> Task to complete
Keep the images out and set the listing below down word for word.

══ Provided entries ══

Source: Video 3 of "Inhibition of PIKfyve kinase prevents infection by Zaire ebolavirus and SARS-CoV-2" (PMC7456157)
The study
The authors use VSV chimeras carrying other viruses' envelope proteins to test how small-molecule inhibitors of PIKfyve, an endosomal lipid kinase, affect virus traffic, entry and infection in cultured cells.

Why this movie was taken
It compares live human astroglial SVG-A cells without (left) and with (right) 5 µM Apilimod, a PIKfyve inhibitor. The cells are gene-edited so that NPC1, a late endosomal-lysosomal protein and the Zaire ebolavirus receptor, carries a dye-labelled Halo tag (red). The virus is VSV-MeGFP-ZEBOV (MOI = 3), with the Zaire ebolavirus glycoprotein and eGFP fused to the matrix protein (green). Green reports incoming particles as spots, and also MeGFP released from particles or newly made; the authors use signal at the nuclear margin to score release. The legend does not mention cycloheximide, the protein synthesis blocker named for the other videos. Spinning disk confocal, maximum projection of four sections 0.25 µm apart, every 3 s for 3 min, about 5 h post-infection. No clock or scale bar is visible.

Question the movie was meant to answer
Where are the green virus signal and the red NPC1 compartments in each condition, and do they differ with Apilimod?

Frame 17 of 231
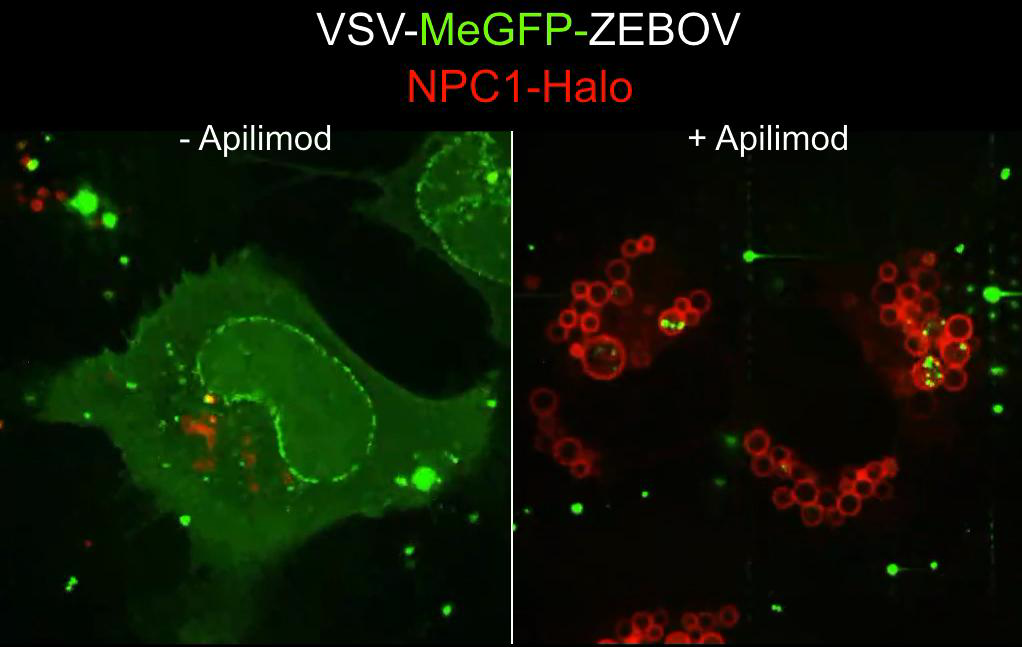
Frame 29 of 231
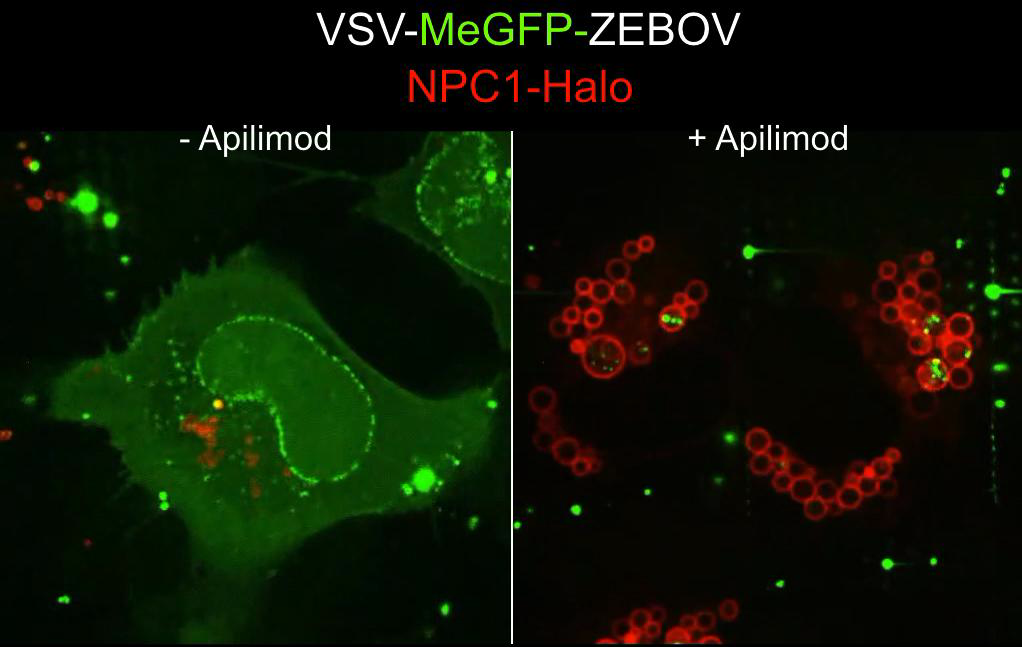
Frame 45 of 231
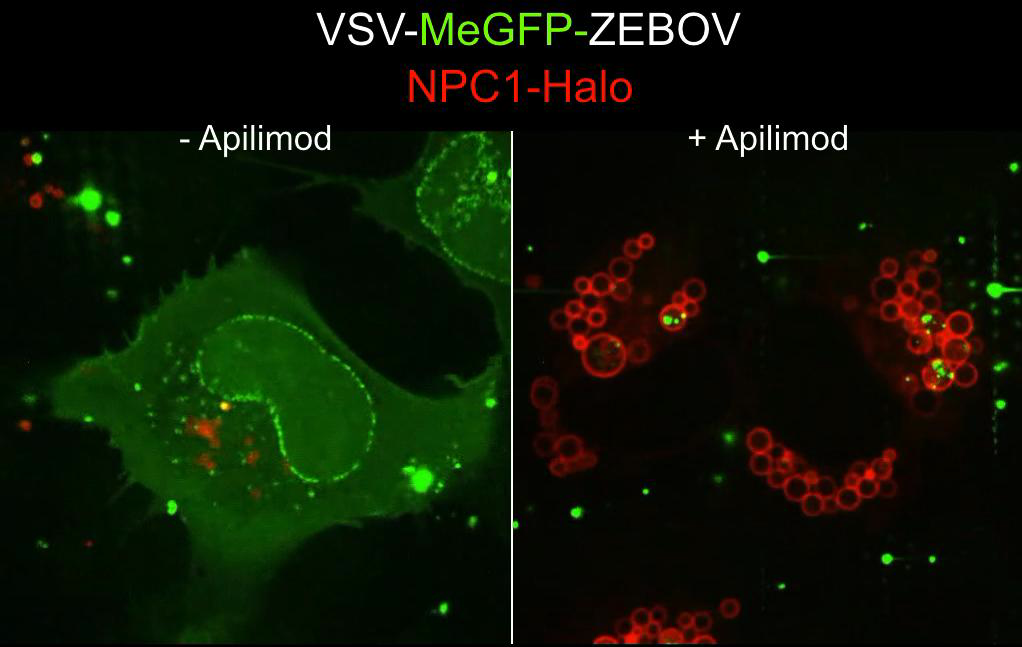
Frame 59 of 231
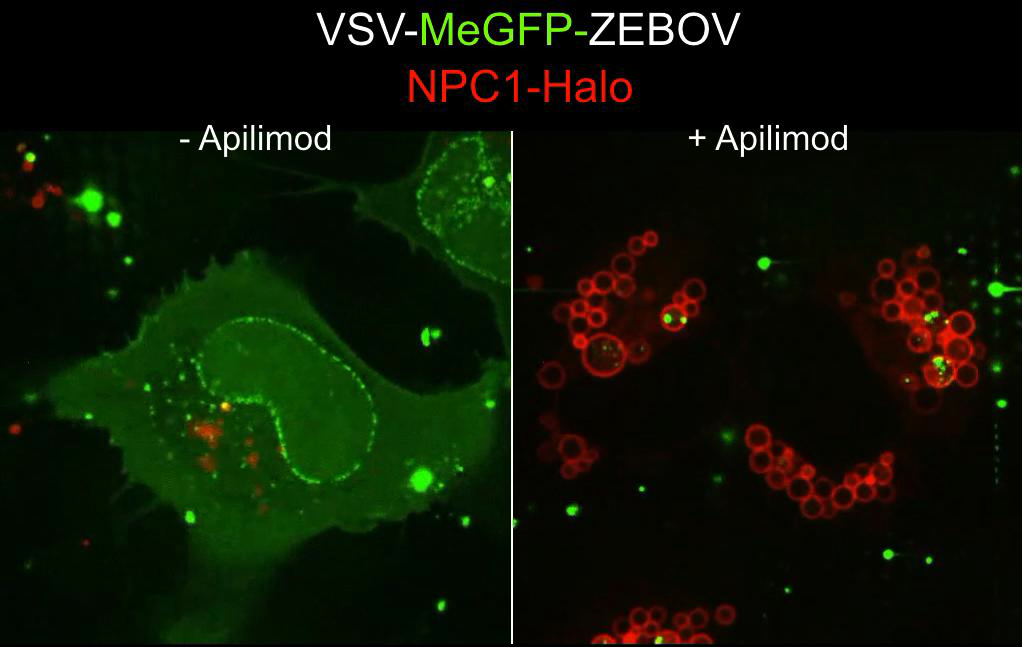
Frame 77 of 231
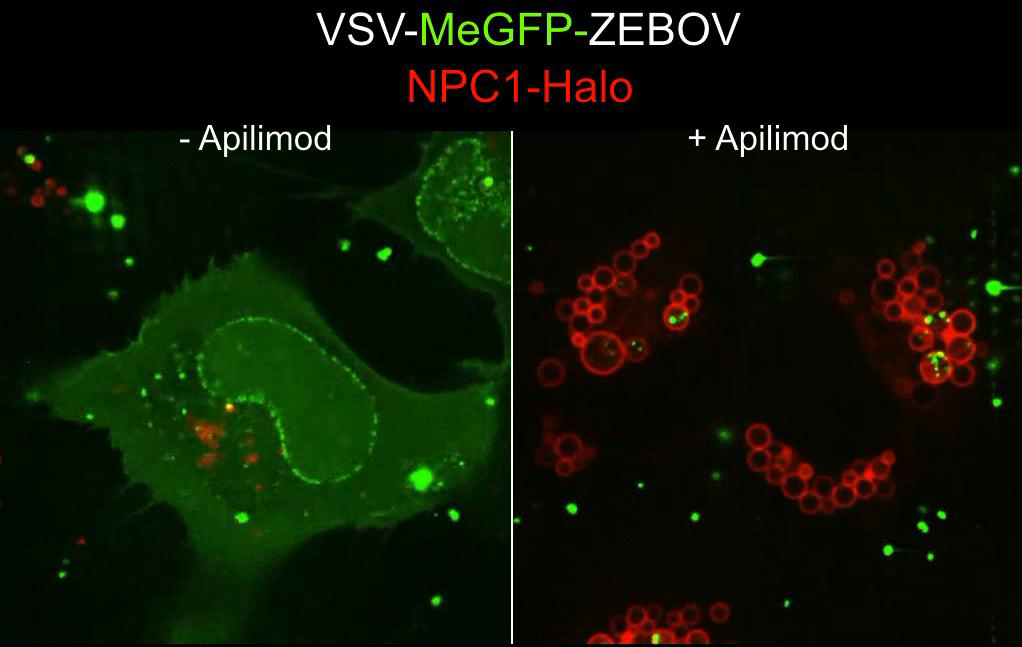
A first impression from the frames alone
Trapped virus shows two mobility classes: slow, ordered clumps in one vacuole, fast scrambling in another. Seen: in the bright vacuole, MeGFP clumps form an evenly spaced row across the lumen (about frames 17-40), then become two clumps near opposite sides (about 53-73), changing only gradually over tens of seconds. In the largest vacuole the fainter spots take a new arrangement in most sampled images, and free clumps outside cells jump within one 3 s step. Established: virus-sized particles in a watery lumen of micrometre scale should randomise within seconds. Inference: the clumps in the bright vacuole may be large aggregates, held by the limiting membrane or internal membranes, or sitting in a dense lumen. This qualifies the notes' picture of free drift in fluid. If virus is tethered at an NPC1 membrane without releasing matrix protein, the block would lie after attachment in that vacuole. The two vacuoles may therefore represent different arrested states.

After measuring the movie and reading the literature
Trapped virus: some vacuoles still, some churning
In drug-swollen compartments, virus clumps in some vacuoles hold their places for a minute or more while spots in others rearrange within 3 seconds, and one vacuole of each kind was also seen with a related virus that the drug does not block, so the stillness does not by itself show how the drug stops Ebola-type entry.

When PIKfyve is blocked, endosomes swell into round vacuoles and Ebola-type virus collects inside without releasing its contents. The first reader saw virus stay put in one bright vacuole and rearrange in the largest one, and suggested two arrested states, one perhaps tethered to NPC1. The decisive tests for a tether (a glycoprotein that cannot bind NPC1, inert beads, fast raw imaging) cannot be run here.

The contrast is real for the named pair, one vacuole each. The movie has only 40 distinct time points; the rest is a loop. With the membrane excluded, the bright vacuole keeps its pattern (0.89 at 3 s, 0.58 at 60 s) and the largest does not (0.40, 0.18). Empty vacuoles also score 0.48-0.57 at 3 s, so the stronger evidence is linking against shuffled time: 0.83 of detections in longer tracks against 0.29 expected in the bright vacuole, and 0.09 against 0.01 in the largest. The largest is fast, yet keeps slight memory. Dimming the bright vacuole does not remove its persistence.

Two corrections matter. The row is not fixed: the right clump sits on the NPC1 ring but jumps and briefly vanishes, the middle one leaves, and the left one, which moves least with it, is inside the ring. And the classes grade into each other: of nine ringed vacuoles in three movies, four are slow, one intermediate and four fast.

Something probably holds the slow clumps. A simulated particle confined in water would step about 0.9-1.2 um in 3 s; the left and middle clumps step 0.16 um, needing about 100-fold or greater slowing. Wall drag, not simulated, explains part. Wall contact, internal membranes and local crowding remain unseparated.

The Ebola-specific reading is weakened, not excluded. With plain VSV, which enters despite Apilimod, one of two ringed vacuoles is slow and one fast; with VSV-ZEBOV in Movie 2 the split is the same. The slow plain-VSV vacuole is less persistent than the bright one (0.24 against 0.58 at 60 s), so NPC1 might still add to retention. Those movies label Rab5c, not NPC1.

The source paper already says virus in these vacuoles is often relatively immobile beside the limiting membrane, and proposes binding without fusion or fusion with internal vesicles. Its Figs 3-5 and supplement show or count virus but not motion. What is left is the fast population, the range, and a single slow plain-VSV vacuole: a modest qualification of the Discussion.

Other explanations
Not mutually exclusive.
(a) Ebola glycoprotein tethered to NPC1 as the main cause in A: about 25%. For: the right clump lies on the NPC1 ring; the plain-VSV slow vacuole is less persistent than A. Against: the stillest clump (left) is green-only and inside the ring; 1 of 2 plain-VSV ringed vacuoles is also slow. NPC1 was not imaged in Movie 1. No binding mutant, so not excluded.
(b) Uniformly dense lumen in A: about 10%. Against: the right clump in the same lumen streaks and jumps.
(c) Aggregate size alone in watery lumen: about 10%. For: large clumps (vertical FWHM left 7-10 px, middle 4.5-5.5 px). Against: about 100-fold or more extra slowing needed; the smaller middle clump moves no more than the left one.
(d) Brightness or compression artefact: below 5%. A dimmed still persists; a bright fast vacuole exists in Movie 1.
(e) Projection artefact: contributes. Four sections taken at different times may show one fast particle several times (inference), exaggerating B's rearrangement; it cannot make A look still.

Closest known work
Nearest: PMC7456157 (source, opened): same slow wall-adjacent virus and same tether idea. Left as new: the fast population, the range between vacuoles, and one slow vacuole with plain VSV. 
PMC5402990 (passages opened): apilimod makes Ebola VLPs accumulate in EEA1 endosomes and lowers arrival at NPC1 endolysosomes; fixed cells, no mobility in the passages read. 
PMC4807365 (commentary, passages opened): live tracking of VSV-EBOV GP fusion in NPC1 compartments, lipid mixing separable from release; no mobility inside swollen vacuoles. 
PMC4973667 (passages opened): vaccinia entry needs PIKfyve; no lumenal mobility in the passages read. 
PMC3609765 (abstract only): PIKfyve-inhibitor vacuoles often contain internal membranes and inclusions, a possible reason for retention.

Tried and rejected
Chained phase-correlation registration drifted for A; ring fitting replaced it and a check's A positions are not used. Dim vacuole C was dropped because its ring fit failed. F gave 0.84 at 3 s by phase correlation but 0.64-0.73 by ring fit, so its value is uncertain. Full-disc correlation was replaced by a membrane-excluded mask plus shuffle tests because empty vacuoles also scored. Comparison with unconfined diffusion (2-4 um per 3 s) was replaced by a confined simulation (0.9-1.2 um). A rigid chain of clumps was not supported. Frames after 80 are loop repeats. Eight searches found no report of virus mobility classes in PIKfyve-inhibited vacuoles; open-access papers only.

═══

> Task response
Source: Video 3 of "Inhibition of PIKfyve kinase prevents infection by Zaire ebolavirus and SARS-CoV-2" (PMC7456157)
The study
The authors use VSV chimeras carrying other viruses' envelope proteins to test how small-molecule inhibitors of PIKfyve, an endosomal lipid kinase, affect virus traffic, entry and infection in cultured cells.

Why this movie was taken
It compares live human astroglial SVG-A cells without (left) and with (right) 5 µM Apilimod, a PIKfyve inhibitor. The cells are gene-edited so that NPC1, a late endosomal-lysosomal protein and the Zaire ebolavirus receptor, carries a dye-labelled Halo tag (red). The virus is VSV-MeGFP-ZEBOV (MOI = 3), with the Zaire ebolavirus glycoprotein and eGFP fused to the matrix protein (green). Green reports incoming particles as spots, and also MeGFP released from particles or newly made; the authors use signal at the nuclear margin to score release. The legend does not mention cycloheximide, the protein synthesis blocker named for the other videos. Spinning disk confocal, maximum projection of four sections 0.25 µm apart, every 3 s for 3 min, about 5 h post-infection. No clock or scale bar is visible.

Question the movie was meant to answer
Where are the green virus signal and the red NPC1 compartments in each condition, and do they differ with Apilimod?

Frame 17 of 231
Frame 29 of 231
Frame 45 of 231
Frame 59 of 231
Frame 77 of 231
A first impression from the frames alone
Trapped virus shows two mobility classes: slow, ordered clumps in one vacuole, fast scrambling in another. Seen: in the bright vacuole, MeGFP clumps form an evenly spaced row across the lumen (about frames 17-40), then become two clumps near opposite sides (about 53-73), changing only gradually over tens of seconds. In the largest vacuole the fainter spots take a new arrangement in most sampled images, and free clumps outside cells jump within one 3 s step. Established: virus-sized particles in a watery lumen of micrometre scale should randomise within seconds. Inference: the clumps in the bright vacuole may be large aggregates, held by the limiting membrane or internal membranes, or sitting in a dense lumen. This qualifies the notes' picture of free drift in fluid. If virus is tethered at an NPC1 membrane without releasing matrix protein, the block would lie after attachment in that vacuole. The two vacuoles may therefore represent different arrested states.

After measuring the movie and reading the literature
Trapped virus: some vacuoles still, some churning
In drug-swollen compartments, virus clumps in some vacuoles hold their places for a minute or more while spots in others rearrange within 3 seconds, and one vacuole of each kind was also seen with a related virus that the drug does not block, so the stillness does not by itself show how the drug stops Ebola-type entry.

When PIKfyve is blocked, endosomes swell into round vacuoles and Ebola-type virus collects inside without releasing its contents. The first reader saw virus stay put in one bright vacuole and rearrange in the largest one, and suggested two arrested states, one perhaps tethered to NPC1. The decisive tests for a tether (a glycoprotein that cannot bind NPC1, inert beads, fast raw imaging) cannot be run here.

The contrast is real for the named pair, one vacuole each. The movie has only 40 distinct time points; the rest is a loop. With the membrane excluded, the bright vacuole keeps its pattern (0.89 at 3 s, 0.58 at 60 s) and the largest does not (0.40, 0.18). Empty vacuoles also score 0.48-0.57 at 3 s, so the stronger evidence is linking against shuffled time: 0.83 of detections in longer tracks against 0.29 expected in the bright vacuole, and 0.09 against 0.01 in the largest. The largest is fast, yet keeps slight memory. Dimming the bright vacuole does not remove its persistence.

Two corrections matter. The row is not fixed: the right clump sits on the NPC1 ring but jumps and briefly vanishes, the middle one leaves, and the left one, which moves least with it, is inside the ring. And the classes grade into each other: of nine ringed vacuoles in three movies, four are slow, one intermediate and four fast.

Something probably holds the slow clumps. A simulated particle confined in water would step about 0.9-1.2 um in 3 s; the left and middle clumps step 0.16 um, needing about 100-fold or greater slowing. Wall drag, not simulated, explains part. Wall contact, internal membranes and local crowding remain unseparated.

The Ebola-specific reading is weakened, not excluded. With plain VSV, which enters despite Apilimod, one of two ringed vacuoles is slow and one fast; with VSV-ZEBOV in Movie 2 the split is the same. The slow plain-VSV vacuole is less persistent than the bright one (0.24 against 0.58 at 60 s), so NPC1 might still add to retention. Those movies label Rab5c, not NPC1.

The source paper already says virus in these vacuoles is often relatively immobile beside the limiting membrane, and proposes binding without fusion or fusion with internal vesicles. Its Figs 3-5 and supplement show or count virus but not motion. What is left is the fast population, the range, and a single slow plain-VSV vacuole: a modest qualification of the Discussion.

Other explanations
Not mutually exclusive.
(a) Ebola glycoprotein tethered to NPC1 as the main cause in A: about 25%. For: the right clump lies on the NPC1 ring; the plain-VSV slow vacuole is less persistent than A. Against: the stillest clump (left) is green-only and inside the ring; 1 of 2 plain-VSV ringed vacuoles is also slow. NPC1 was not imaged in Movie 1. No binding mutant, so not excluded.
(b) Uniformly dense lumen in A: about 10%. Against: the right clump in the same lumen streaks and jumps.
(c) Aggregate size alone in watery lumen: about 10%. For: large clumps (vertical FWHM left 7-10 px, middle 4.5-5.5 px). Against: about 100-fold or more extra slowing needed; the smaller middle clump moves no more than the left one.
(d) Brightness or compression artefact: below 5%. A dimmed still persists; a bright fast vacuole exists in Movie 1.
(e) Projection artefact: contributes. Four sections taken at different times may show one fast particle several times (inference), exaggerating B's rearrangement; it cannot make A look still.

Closest known work
Nearest: PMC7456157 (source, opened): same slow wall-adjacent virus and same tether idea. Left as new: the fast population, the range between vacuoles, and one slow vacuole with plain VSV. 
PMC5402990 (passages opened): apilimod makes Ebola VLPs accumulate in EEA1 endosomes and lowers arrival at NPC1 endolysosomes; fixed cells, no mobility in the passages read. 
PMC4807365 (commentary, passages opened): live tracking of VSV-EBOV GP fusion in NPC1 compartments, lipid mixing separable from release; no mobility inside swollen vacuoles. 
PMC4973667 (passages opened): vaccinia entry needs PIKfyve; no lumenal mobility in the passages read. 
PMC3609765 (abstract only): PIKfyve-inhibitor vacuoles often contain internal membranes and inclusions, a possible reason for retention.

Tried and rejected
Chained phase-correlation registration drifted for A; ring fitting replaced it and a check's A positions are not used. Dim vacuole C was dropped because its ring fit failed. F gave 0.84 at 3 s by phase correlation but 0.64-0.73 by ring fit, so its value is uncertain. Full-disc correlation was replaced by a membrane-excluded mask plus shuffle tests because empty vacuoles also scored. Comparison with unconfined diffusion (2-4 um per 3 s) was replaced by a confined simulation (0.9-1.2 um). A rigid chain of clumps was not supported. Frames after 80 are loop repeats. Eight searches found no report of virus mobility classes in PIKfyve-inhibited vacuoles; open-access papers only.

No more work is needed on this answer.